同じ町並みを見せるにしても、その町の特徴を意識することで異なった見せ方があるというお話。

たとえば、同じゲームをテーマにしてイベントを提供しているんだけど、これも考えようによっては見せ方を変えることによって異なる雰囲気やプレゼンテーションが可能なんじゃないの?と考えてみる。ただテーブルがあってカードがあって、チップがあって、ゲームのルールがある。これでは特色が出てこない。特色が出る方法は一方的な押し付けだけではないんだけど、少なくともコンセプトなき提供者に特色はでないよなーとか。

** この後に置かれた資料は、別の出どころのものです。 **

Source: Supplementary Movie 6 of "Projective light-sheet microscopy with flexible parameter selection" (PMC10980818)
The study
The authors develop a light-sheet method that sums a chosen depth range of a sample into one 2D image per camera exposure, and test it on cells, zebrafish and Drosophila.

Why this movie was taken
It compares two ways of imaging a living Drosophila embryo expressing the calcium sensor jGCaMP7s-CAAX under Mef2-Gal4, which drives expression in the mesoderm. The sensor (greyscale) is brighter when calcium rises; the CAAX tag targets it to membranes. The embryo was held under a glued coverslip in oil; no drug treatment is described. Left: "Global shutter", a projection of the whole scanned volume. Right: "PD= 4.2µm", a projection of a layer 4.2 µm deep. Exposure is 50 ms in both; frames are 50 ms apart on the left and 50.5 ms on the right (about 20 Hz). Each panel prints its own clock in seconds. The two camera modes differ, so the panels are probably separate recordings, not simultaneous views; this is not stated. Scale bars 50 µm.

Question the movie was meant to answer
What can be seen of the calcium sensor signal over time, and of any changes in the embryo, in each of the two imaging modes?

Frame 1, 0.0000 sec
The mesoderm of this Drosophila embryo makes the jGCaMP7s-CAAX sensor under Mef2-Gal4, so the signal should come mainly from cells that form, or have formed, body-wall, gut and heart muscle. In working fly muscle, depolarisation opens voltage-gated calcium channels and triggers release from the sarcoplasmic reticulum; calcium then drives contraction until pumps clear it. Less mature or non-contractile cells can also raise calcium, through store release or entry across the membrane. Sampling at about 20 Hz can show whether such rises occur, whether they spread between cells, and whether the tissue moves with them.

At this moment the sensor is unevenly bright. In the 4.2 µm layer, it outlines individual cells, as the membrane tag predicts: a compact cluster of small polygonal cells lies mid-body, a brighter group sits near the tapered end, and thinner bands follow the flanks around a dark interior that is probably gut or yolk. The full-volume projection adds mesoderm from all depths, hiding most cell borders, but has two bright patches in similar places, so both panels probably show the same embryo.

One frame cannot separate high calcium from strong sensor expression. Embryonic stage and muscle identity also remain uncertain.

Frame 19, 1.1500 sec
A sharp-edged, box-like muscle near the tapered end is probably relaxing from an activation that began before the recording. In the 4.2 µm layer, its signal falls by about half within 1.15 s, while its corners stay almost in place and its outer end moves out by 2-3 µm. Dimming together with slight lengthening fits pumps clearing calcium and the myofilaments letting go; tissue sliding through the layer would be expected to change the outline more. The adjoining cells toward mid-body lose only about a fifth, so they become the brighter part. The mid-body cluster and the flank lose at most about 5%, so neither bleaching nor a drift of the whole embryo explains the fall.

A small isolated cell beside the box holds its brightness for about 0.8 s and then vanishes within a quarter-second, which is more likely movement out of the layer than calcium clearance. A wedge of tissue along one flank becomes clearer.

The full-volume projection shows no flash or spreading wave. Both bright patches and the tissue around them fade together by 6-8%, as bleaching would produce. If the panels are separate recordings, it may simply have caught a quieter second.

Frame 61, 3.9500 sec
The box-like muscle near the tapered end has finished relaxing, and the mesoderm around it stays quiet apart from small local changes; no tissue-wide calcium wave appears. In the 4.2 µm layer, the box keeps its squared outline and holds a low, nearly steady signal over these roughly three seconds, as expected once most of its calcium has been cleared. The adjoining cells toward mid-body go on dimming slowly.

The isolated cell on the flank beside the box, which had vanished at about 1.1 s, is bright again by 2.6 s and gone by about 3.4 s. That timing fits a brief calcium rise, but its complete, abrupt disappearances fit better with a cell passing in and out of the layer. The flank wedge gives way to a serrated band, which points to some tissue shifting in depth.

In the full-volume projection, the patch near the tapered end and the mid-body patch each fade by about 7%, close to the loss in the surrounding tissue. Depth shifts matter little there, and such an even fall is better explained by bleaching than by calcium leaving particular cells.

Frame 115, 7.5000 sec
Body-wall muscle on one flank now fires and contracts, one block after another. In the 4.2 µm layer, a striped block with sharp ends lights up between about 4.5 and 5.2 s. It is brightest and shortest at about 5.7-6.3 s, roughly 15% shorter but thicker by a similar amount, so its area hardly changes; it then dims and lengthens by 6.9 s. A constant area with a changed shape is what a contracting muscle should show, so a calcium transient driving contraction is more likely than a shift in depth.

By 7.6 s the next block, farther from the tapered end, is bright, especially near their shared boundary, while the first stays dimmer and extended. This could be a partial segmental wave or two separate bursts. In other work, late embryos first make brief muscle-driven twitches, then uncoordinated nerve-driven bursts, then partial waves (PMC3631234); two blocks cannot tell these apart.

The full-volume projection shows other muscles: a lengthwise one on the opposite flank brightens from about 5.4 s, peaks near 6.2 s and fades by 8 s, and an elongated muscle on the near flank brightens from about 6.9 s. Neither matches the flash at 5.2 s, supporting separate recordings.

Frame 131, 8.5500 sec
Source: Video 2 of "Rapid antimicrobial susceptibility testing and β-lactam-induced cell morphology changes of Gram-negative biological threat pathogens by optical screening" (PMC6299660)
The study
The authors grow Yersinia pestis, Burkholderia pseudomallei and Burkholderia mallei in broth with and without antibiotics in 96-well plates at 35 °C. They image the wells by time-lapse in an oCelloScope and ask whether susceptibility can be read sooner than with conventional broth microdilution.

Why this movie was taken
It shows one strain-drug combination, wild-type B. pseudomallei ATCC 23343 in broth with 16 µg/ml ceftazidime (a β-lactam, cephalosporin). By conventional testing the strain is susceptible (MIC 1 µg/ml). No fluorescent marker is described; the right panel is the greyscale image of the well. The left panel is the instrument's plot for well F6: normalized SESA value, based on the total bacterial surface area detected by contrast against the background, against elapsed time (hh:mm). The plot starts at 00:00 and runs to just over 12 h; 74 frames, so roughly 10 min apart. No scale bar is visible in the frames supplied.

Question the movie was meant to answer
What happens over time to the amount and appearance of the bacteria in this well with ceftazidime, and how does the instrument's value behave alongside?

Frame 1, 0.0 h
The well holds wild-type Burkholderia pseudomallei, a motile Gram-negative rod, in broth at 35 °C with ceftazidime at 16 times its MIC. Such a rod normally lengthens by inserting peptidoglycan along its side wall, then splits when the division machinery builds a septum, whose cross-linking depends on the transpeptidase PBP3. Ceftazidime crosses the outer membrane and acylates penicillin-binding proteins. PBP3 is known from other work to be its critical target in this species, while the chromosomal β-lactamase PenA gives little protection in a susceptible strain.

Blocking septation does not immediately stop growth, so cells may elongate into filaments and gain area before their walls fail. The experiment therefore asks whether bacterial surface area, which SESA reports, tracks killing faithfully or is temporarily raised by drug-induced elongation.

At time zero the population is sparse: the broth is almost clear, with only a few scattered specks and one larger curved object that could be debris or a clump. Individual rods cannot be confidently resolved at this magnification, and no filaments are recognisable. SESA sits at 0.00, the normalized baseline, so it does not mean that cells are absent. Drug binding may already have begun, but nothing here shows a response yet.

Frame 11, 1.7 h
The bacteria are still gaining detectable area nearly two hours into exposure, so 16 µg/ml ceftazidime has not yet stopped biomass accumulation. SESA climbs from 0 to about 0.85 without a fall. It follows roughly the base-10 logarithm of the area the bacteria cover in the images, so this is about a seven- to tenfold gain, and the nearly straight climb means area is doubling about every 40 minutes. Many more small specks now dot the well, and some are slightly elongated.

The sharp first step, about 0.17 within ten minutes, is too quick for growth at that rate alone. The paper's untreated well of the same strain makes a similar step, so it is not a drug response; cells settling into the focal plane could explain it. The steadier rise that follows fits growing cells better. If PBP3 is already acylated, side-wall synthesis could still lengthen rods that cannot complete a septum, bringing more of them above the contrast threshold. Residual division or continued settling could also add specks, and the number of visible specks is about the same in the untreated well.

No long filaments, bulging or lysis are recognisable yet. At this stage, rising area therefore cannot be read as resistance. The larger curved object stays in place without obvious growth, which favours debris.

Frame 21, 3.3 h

ちなみに考えなくても特色が出る人はいっぱいいます。おいらはダメダメなので脳で処理して特色を生み出さなければいけないのです。このアイデアはここからもうちょっとだけ水平思考させてから垂直に落としていきました。

Difficult order
めっさ面倒くさいオーダーを承る。この手の問題は下手うつと恨まれるんだけど、依頼主がやすやすと断りにくい人だったので、渋るそぶりなど微塵もみせずに受けることに。とはいっても専門的知識が必要な話だったので、その手の詳しい人を探すのに半日費やすことに。何人かにあたってみて、最も安心できる人経由で紹介してもらうことになったんだけど、内容とかその他の問題で仲介者が多いとトラブルにもなりやすいので、知人を依頼主に紹介して、専門家を紹介する1回目だけやってもらい、以降は依頼主と専門家でやりとりできるように依頼。

こういう時に依頼主と専門家をいきなりヨーイドンでつけるのは難しい。自分と依頼主、自分と仲介者、仲介者と専門家には関係が存在してて、そこには一定量の信頼関係があるけれど、スタートの時点では依頼主と専門家にはないわけだから、そこは最低限のコネクティングは必要。
一方でつなげる作業をしたあとに、それ以上そこに滞在し続けるのは手間と時間ばかりかかるわけだから、作業導線はシンプルにこしたことはない。

そこで考えるのは、ユーザーと、そのユーザーに興味をもって欲しい何かをつなげる作業も基本的には同じ考えに基づけるということ。興味を持ってもらう入口は多少の複雑さ・・・というか手順の多さは必然で、それをいかに後半シンプルにするかということ。もちろん手順の多さは煩雑さではなく、あくまでも必要な手順である必要はあるんだけどね。近しい考え方として、結局全体で見ればやってることは複雑だけど、実際の当事者はこの一部分だけ見ることで楽しめるようにする、とか。

とまあ、日々起きていることなんかも、けっこう思考の対象になってたりして、誰もいないときにブツブツいってたり、ボーっとしてたりするときは大体こんなこと考えてたりします。